И почтила бы надпись такая
Всех нас.
50-е годы
КОММЕНТАРИИ
В пятом томе настоящего издания собраны наиболее важные статьи, заметки, стихотворения Брехта, посвященные вопросам искусства и литературы. Работы о театре, занимающие весь второй полутом и значительную часть первого, отобраны из немецкого семитомного издания (Bertоld Brecht, Schriften zum Theater, B-de 1-7, Frankfurt am Main, 1963-1964). Статьи и заметки Брехта о поэзии взяты из соответствующего немецкого сборника (Bertolt Brect, Uber Lyrik, Berlin und Weimar, 1964). Для отбора стихотворений использовано восьмитомное немецкое издание, из которого до сих пор вышло шесть томов (Bertolt Brecht, Gedichte, B-de 1-6, Berlin, 1961-1964). Все остальные материалы - публицистика, работы по общим вопросам эстетики, статьи о литературе, изобразительных искусствах и пр. - до сих пор не собраны в особых немецких изданиях. Они рассеяны в частично забытой и трудно доступной периодике, в альманахах, сборниках и т. д., откуда их и пришлось извлекать для данного издания.

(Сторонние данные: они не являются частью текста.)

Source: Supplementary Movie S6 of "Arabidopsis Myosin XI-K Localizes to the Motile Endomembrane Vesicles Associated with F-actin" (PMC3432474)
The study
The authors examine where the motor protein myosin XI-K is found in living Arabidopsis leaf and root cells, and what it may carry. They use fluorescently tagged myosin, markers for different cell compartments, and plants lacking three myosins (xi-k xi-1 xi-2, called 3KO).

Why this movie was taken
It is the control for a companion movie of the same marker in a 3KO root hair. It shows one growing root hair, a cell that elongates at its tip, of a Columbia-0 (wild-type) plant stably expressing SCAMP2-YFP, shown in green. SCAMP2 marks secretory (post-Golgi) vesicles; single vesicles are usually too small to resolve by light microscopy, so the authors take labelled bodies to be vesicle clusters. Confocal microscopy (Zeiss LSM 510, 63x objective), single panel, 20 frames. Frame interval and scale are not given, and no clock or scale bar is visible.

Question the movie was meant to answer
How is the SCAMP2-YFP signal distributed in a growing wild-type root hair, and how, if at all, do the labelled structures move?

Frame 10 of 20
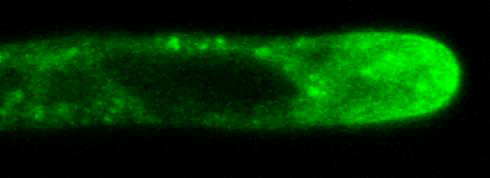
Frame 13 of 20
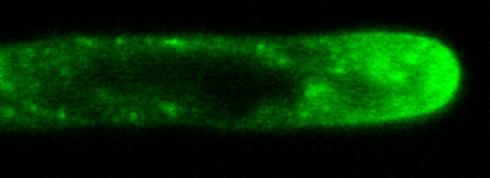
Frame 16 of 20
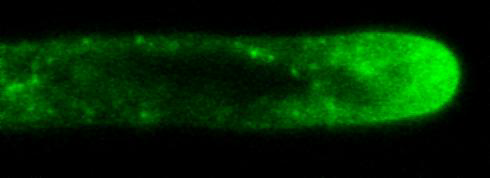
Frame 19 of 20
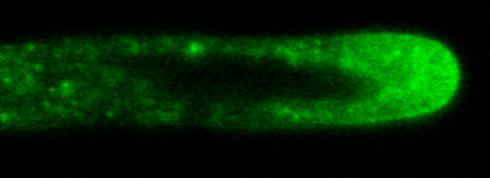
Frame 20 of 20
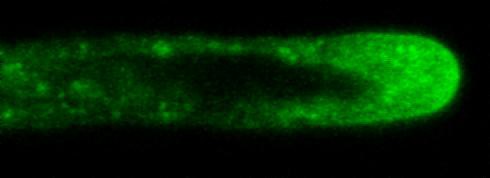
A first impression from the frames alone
The long-lived SCAMP2 clump seems to split, feeding one fragment into each opposing lane. Seen: a clump holds near the vacuole's tipward edge, recognisable on and off from about frame 4 and clearly in frames 9-13. It broadens in frame 13 and is drawn out across the hair in frame 14. In frames 15-16 a small piece lies nearer the baseward lane, while a larger patch lies in the opposite flank and sits farther tipward at each step, possibly until frame 17. Inference: the neck could be the slow centre of a circulating flow, where cargo lingers until it is shed into lanes running opposite ways. The notes report thinning and break-up but not fragments leaving in opposite directions. Links between fragments are uncertain at this frame spacing.

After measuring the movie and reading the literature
A vesicle clump disperses as cytoplasm bridge opens
In one wild-type root hair (one event), a bright patch of secretory-vesicle marker sat nearly still in a bridge of cytoplasm for about five frames, then was drawn out across the cell and vanished as the bridge faded; small bright pieces then appeared on both flanks, but the movie cannot show that they came from that patch.

The split cannot be shown: 1 event in 1 hair, and the decisive tests (photoconversion, fast z-stacks, more wild-type hairs) cannot be run on this material.

A growing root hair holds secretory vesicles at its tip, while cytoplasm streams along a vacuole in the shank. Here a bridge of labelled cytoplasm separates the main dark space from a dimmer one nearer the tip. The first reader saw a long-lived clump in the bridge split and feed two opposing streams.

The clump is real. In frames 10-13 it moves no more than about 4 pixels per frame, while material in the upper lane travels some 20-28 pixels baseward. In frame 14 it is drawn out across the hair; in frames 15-16 a small piece lies up and baseward and a diffuse patch down and tipward. Continuity back to frame 4 is not secure. The outline is stable, so drift is excluded; bleaching was corrected.

The links are ambiguous: eight candidates in each of frames 15 and 16, and undecided brightness. Paired opposite links were uncommon elsewhere, 2 of 71 blobs, but the criterion was set afterwards. The upper piece stops beside the dark edge rather than entering the fast lane, and the lower patch is lost by frame 17.

What is seen clearly is the bridge fading. With the clump masked, it declines from frame 10, whereas the clump holds its brightness until frame 14 and drops at frame 15. By frame 18 the two dark spaces are continuous in the plane, and the vacuole tip then lies at x 334-350 against 292-300 in frames 9-15. The upper flank brightens, the lower does not steadily. In an earlier bridge fading in the same movie neither flank brightened by frame 4, so retreat into the flanks is not a rule. A strand also fades in the mature XI-K hair without any visible split.

A slow point is not established: once the clump is masked, the flow in the neck is undefined, and later rows change sign with window choice.

I favour a bridge that opens or leaves the plane, its clump dispersing into moving flanks. Vacuole identity, fusion and cause are inference.

The paper uses this movie only for rapid processive transport. Subapical turnaround and a mobile vacuole membrane are known in root hairs. What remains new is one unrepeated clump dispersal.

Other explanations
1. The clump truly splits at the slow centre of a circulation and feeds both lanes (first reader), about 0.13. For: low-speed site, transverse stretching, displacements in the sense of each lane, uncommon by chance gates (1 event; 2 of 71 others). Against: A stalls beside the gap; B is lost by frame 17; with the clump masked the flow at y 82-90 in frames 9-15 is undefined (5-95% -14 to +16 and -11 to +2), so the slow point is not established; in frames 14-20 the row y 74 changes sign between two window choices (-8 in a check, +4) and y 66 is -5 with -12 to +2. Only the lower flank (y 114, +5, 4 to 9) is directionally firm in frames 14-20; the upper (y 66, -9, -10 to -1) is firm in frames 9-15.

2. Wrong links: the clump leaves focus and A and B are other bodies, about 0.22 (could also occur with the best explanation; counted here when no bridge opening is involved). For: 8 candidates per link, 14-16 blobs in the neck region per frame. Against: nearest links are short, (-9,-6) and (+4,+6) px from the two maxima.

3. Noise, bleaching or compression alone, about 0.05. For: bleaching and block edges. Against: clump disc at 1.85-2.03 times mean for frames 9-14, bleach-corrected.

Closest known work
Nearest, opened in passages: PMC3953408. Arabidopsis root hairs have circular F-actin bundles starting subapically; mitochondria turn around rapidly on them, and circulation and reverse-fountain streaming are the usual bidirectional forms. Same: opposed motion and a subapical turning zone. Different: mitochondria; no SCAMP2 clump, parking or splitting in the passages read. Left as new: only one unlinked clump dispersal.

PMC4195547, opened in passages: GFP-VTI13 marks the root-hair vacuole membrane and mobile endosomes; the membrane changes shape in an actin-dependent way. Same: a moving vacuole edge beside moving endosomes. Different: no bridge fading tied to a clump.

PMC3792037, opened in passages: vacuoles approach the tip of root hairs after latrunculin B. Same: vacuole invading tip cytoplasm. Different: drug-induced, other marker.

PMC4591342, not opened (abstract): streaming by particle image velocimetry in Nicotiana; similar method only.
PMC4180857, not opened (opening lines): RabA1d at the TGN in growing root hairs.

Searches for vesicle-cluster fission and for stagnation points in tip-growing cells gave no match. Toyooka et al. 2009, cited for SCAMP2 clusters, was not read.

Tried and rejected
Blob linking: too many candidates. Brightness conservation: scatter too large. Velocimetry for a stagnation point: recovers an imposed shift (-6,+2), but with the clump masked the neck rows are undefined or change sign with window choice, and frame-shuffled rows y 58 and y 66 gave a spurious consistent direction, so weak rows are not relied on. Width at x 200-310 as a plane check was discarded because the threshold also counts the dark interior. Flank gain as a general mark of bridge opening: failed in the earlier fading. Row flow in S4, S5, S7: no matching opposed lanes; frame intervals unknown, so speeds are not compared between movies.

В основном в пятом томе представлены работы Брехта начиная с 1926 года, то есть с того момента, когда начали складываться первые и в то время еще незрелые идеи его теории эпического театра. Весь материал обоих полутомов распределен по тематическим разделам и рубрикам. В отдельных случаях, когда та или иная статья могла бы с равным правом быть отнесена к любой из двух рубрик, составителю приходилось принимать условное решение. Внутри каждой рубрики материал расположен (в той мере, в какой датировка поддается установлению) в хронологическом порядке, что дает возможность проследить эволюцию теоретических воззрений Брехта как в целом, так и по конкретным вопросам искусства. Лишь в разделе "О себе и своем творчестве" этот принцип нарушен: здесь вне зависимости от времени написания тех или иных статей и заметок они сгруппированы вокруг произведений Брехта, которые они комментируют и разъясняют.
О СЕБЕ И СВОЕМ ТВОРЧЕСТВЕ
ИЗ ПИСЬМА К ГЕРБЕРТУ ИЕРИНГУ
В 1922 году Герберт Иеринг как член жюри присудил Брехту за пьесу "Барабанный бой в ночи", премьера которой состоялась незадолго до этого в Мюнхенском Камерном театре, премию имени Клейста. Тогда же он обратился к Брехту с просьбой сообщить о себе основные биографические данные. Настоящее письмо является ответом на эту просьбу.